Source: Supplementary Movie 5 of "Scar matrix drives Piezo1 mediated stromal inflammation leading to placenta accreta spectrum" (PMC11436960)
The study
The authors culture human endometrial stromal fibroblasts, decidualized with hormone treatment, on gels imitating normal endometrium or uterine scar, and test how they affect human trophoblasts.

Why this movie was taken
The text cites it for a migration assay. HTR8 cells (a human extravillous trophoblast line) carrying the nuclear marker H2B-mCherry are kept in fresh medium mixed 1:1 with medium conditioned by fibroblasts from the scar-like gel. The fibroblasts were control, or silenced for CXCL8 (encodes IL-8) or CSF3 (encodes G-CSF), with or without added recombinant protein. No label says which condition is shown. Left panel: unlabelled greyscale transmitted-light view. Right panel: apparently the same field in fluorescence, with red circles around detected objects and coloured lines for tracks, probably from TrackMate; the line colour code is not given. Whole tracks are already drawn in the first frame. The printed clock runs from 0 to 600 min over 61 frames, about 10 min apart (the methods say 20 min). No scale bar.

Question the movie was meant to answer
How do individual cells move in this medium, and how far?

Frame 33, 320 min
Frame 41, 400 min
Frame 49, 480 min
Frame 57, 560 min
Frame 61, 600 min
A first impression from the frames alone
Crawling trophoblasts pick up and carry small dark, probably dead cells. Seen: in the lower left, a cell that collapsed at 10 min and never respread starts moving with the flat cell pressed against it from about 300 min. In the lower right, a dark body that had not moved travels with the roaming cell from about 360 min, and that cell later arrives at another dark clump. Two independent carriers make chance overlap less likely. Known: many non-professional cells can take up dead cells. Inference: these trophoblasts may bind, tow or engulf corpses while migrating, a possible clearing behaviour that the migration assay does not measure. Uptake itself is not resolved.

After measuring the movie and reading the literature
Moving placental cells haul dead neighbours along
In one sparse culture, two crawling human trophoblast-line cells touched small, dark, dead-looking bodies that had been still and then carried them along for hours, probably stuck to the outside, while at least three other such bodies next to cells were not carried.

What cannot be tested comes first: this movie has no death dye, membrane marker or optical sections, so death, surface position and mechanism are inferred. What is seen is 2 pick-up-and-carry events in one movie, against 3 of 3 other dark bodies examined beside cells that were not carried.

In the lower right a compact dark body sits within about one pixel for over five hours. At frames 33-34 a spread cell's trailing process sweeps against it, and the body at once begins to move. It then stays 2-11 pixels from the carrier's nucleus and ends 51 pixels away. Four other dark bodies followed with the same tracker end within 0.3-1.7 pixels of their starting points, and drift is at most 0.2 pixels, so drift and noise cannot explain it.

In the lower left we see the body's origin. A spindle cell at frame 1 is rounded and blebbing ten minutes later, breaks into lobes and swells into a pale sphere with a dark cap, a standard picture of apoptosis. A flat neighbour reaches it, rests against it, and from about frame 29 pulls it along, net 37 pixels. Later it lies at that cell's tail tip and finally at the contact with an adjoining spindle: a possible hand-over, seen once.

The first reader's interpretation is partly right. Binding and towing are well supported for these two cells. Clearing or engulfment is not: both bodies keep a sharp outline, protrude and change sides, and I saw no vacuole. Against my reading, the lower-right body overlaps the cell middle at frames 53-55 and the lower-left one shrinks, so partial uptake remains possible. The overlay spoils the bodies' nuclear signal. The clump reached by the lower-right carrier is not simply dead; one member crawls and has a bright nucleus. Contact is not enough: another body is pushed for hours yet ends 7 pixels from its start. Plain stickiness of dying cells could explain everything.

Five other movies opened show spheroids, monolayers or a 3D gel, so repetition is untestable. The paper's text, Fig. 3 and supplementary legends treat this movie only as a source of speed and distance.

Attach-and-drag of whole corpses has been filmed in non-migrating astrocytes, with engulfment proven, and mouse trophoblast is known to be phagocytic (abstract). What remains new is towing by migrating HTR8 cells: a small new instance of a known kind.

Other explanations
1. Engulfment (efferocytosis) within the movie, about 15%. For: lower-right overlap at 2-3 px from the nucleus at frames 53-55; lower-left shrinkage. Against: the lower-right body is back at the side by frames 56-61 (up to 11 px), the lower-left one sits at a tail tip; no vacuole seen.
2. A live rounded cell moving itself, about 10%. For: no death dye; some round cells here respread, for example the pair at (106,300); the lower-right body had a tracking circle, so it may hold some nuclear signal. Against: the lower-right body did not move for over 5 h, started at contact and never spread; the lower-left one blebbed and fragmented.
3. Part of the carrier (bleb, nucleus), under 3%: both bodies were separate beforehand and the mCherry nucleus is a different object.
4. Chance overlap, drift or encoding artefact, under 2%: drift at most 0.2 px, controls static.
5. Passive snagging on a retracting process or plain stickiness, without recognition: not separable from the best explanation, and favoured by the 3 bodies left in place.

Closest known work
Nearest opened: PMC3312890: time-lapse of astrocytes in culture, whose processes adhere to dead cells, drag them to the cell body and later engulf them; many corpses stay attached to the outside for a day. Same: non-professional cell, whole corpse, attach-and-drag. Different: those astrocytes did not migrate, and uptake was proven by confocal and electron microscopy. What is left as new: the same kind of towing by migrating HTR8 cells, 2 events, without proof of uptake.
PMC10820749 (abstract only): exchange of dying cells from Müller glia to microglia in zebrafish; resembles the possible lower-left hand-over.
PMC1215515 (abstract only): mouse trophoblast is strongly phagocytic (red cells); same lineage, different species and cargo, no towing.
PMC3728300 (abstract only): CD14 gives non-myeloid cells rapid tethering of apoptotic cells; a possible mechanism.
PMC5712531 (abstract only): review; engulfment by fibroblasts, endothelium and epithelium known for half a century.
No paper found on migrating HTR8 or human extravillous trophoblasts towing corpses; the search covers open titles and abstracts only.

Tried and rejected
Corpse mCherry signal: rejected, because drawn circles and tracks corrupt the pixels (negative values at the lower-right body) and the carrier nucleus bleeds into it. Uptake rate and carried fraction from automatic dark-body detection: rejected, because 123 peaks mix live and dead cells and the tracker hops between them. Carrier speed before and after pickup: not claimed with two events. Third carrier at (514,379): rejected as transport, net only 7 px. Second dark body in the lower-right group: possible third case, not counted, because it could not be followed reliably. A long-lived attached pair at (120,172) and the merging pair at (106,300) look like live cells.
= = = = =
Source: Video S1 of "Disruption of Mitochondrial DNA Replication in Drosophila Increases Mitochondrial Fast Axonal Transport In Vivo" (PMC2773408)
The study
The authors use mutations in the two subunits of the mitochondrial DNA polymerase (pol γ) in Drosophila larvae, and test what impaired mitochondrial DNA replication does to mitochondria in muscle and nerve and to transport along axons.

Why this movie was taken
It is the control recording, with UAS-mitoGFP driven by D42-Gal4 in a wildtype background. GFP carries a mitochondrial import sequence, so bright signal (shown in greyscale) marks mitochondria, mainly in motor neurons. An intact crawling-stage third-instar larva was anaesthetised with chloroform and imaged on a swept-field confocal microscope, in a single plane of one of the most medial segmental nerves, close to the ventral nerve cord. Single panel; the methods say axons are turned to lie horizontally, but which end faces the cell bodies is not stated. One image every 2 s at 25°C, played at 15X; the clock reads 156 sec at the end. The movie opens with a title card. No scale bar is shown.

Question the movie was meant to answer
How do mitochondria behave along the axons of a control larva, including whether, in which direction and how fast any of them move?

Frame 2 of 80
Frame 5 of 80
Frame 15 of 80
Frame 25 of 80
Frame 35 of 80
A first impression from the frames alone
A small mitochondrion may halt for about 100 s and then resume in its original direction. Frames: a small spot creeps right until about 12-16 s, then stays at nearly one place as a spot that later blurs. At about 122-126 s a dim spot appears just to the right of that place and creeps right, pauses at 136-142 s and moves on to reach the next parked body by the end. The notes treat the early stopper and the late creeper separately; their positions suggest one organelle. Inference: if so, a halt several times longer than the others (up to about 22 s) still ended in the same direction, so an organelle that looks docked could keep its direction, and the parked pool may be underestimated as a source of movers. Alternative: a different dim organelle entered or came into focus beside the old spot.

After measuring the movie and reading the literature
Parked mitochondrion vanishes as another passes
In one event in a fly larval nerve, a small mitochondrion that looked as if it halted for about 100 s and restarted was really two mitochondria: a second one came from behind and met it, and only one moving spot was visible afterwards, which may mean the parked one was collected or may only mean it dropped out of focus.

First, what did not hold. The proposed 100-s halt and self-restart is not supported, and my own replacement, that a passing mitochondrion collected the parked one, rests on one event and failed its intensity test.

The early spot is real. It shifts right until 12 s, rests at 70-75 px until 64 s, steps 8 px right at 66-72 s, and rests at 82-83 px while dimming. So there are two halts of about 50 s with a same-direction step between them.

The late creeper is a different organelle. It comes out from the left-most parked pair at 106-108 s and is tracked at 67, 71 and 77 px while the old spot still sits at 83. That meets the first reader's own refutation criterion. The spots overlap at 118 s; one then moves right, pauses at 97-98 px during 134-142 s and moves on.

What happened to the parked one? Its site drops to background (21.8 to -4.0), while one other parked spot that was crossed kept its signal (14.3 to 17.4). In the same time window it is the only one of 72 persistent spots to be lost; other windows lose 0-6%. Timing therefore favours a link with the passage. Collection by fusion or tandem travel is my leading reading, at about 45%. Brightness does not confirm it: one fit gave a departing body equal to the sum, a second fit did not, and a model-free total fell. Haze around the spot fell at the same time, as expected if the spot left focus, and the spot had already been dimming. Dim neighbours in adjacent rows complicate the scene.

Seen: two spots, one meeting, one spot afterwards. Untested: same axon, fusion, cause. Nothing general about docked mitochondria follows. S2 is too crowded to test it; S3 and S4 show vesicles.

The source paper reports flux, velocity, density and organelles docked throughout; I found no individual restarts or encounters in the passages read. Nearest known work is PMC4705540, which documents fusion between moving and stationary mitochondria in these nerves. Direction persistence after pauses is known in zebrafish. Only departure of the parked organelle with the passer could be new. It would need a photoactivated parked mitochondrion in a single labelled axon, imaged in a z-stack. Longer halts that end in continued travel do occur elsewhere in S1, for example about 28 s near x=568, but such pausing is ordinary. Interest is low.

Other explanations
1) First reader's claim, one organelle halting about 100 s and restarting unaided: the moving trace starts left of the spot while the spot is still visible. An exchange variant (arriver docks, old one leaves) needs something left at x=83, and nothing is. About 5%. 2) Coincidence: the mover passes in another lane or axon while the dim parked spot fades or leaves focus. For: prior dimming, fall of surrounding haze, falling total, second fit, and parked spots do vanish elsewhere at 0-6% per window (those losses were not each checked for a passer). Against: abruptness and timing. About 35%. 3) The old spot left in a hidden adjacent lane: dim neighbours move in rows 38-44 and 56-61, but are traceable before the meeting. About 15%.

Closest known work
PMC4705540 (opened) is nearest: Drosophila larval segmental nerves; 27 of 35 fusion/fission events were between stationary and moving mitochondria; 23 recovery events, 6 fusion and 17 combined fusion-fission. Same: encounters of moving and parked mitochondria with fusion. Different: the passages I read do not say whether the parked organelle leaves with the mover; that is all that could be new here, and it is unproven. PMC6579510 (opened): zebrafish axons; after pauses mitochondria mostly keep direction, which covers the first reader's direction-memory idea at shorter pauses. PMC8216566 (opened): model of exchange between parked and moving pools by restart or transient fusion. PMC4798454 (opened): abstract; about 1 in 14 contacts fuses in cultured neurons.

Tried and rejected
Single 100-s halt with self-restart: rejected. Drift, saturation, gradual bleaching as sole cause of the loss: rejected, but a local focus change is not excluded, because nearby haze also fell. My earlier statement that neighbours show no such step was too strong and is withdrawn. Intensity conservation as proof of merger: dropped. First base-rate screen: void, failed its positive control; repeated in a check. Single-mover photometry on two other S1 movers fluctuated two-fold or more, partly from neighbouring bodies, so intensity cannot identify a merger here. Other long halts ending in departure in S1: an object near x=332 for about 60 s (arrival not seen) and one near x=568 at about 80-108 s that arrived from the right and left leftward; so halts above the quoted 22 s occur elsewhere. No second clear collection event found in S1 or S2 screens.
= = = = =
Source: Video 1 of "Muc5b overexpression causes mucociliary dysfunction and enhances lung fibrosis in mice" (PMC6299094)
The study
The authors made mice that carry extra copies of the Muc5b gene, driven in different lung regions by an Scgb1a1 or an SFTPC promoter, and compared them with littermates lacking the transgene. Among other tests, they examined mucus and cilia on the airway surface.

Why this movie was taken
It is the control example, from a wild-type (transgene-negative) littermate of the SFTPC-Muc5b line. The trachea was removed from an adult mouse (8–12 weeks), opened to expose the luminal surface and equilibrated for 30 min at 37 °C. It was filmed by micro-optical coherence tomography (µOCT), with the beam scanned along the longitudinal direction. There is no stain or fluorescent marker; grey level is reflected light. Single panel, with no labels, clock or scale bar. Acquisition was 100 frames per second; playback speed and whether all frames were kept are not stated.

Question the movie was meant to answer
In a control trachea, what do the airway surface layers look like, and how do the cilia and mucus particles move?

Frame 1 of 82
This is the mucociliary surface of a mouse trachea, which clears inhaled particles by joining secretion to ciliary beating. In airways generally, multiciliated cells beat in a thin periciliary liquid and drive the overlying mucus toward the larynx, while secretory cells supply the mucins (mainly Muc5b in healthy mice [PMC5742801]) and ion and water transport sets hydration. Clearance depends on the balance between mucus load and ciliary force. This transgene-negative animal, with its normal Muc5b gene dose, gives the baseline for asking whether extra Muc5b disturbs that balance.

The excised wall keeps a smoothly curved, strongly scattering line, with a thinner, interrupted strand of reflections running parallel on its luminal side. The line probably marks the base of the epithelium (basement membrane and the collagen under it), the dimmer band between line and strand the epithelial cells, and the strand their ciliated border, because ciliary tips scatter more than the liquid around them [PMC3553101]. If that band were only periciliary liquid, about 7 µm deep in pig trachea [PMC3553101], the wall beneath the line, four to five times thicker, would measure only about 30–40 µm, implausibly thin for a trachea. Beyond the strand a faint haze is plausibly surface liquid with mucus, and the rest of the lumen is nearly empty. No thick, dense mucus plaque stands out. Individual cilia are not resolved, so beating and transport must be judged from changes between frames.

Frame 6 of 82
= = = = =
*Problem to solve*. All of the lines above that carry the string "Video" need to be found and copied.

*Task solution*.
Source: Video S1 of "Disruption of Mitochondrial DNA Replication in Drosophila Increases Mitochondrial Fast Axonal Transport In Vivo" (PMC2773408)
Source: Video 1 of "Muc5b overexpression causes mucociliary dysfunction and enhances lung fibrosis in mice" (PMC6299094)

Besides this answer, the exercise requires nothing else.